**Task statement**: Below are the entries; count the lines in them that contain the word "where" and give only the number.

Dataset below:

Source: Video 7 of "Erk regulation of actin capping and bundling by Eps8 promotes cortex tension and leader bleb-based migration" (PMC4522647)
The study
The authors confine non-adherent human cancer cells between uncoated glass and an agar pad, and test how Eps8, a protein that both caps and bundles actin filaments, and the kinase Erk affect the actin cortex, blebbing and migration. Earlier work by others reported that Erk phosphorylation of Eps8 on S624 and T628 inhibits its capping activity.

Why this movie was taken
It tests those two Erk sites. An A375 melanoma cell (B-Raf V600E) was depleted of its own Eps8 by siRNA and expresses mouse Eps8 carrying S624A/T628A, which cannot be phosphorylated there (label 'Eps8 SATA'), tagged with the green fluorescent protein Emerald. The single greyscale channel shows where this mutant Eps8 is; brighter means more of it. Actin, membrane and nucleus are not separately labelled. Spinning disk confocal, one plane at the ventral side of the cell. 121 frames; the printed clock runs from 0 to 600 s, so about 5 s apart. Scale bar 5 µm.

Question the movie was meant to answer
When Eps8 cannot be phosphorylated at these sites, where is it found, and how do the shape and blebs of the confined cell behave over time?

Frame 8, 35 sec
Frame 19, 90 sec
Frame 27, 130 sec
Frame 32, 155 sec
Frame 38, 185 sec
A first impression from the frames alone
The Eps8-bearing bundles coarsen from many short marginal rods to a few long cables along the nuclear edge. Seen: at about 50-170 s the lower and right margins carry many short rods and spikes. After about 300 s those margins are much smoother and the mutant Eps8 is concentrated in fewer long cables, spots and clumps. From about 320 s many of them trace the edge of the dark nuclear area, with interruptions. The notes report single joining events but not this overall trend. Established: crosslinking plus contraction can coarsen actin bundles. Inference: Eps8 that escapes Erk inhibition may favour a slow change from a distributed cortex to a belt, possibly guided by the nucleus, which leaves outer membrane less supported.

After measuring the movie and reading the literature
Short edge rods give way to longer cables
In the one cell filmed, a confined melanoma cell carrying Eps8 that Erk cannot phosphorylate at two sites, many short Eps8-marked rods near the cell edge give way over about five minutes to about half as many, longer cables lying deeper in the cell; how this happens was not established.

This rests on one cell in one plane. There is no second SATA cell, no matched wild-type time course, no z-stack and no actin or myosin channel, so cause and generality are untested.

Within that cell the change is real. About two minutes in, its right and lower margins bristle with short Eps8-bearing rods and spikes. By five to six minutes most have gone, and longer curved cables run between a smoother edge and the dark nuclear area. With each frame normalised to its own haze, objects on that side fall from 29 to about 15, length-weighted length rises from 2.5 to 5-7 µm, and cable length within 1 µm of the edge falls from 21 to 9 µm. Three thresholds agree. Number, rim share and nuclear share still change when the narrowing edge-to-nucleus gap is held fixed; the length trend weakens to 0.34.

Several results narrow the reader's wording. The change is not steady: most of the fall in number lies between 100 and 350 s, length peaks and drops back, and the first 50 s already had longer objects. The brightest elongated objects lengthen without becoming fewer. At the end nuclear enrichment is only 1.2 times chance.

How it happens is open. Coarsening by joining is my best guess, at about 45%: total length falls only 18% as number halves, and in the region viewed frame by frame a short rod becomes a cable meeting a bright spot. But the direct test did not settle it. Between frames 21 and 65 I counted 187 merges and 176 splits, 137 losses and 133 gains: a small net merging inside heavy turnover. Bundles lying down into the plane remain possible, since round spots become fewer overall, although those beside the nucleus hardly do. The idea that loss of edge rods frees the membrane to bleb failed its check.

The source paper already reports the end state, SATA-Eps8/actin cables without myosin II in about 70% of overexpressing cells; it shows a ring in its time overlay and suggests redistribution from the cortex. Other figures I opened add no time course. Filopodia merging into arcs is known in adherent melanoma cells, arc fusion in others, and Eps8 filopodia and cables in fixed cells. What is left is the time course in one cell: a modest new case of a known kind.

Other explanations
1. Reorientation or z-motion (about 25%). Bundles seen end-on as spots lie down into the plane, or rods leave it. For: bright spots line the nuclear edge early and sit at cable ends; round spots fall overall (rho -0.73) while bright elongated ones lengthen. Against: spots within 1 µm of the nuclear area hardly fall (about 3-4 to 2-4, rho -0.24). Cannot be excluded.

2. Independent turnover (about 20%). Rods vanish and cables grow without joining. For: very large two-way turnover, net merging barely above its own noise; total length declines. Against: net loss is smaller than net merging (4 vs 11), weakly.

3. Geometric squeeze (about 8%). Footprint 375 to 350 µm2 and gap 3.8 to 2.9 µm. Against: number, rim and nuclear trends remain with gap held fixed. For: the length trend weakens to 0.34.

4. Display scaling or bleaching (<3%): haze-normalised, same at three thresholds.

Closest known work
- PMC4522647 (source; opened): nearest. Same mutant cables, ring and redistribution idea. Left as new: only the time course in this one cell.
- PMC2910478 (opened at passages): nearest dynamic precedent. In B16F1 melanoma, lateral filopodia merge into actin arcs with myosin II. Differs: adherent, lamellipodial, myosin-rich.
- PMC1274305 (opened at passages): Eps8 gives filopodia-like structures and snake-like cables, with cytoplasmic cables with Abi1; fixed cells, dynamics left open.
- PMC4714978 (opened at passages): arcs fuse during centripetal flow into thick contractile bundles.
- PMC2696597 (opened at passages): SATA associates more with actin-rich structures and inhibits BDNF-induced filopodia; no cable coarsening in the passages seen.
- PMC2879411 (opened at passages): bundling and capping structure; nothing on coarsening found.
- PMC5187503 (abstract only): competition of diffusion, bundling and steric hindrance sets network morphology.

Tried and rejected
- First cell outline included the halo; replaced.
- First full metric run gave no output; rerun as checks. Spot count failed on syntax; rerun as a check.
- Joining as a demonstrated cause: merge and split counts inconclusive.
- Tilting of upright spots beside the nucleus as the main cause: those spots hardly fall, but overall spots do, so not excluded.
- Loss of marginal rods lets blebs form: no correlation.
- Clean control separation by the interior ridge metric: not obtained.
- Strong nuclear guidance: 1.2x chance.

End of Dataset.

**Answer for this exercise**: 2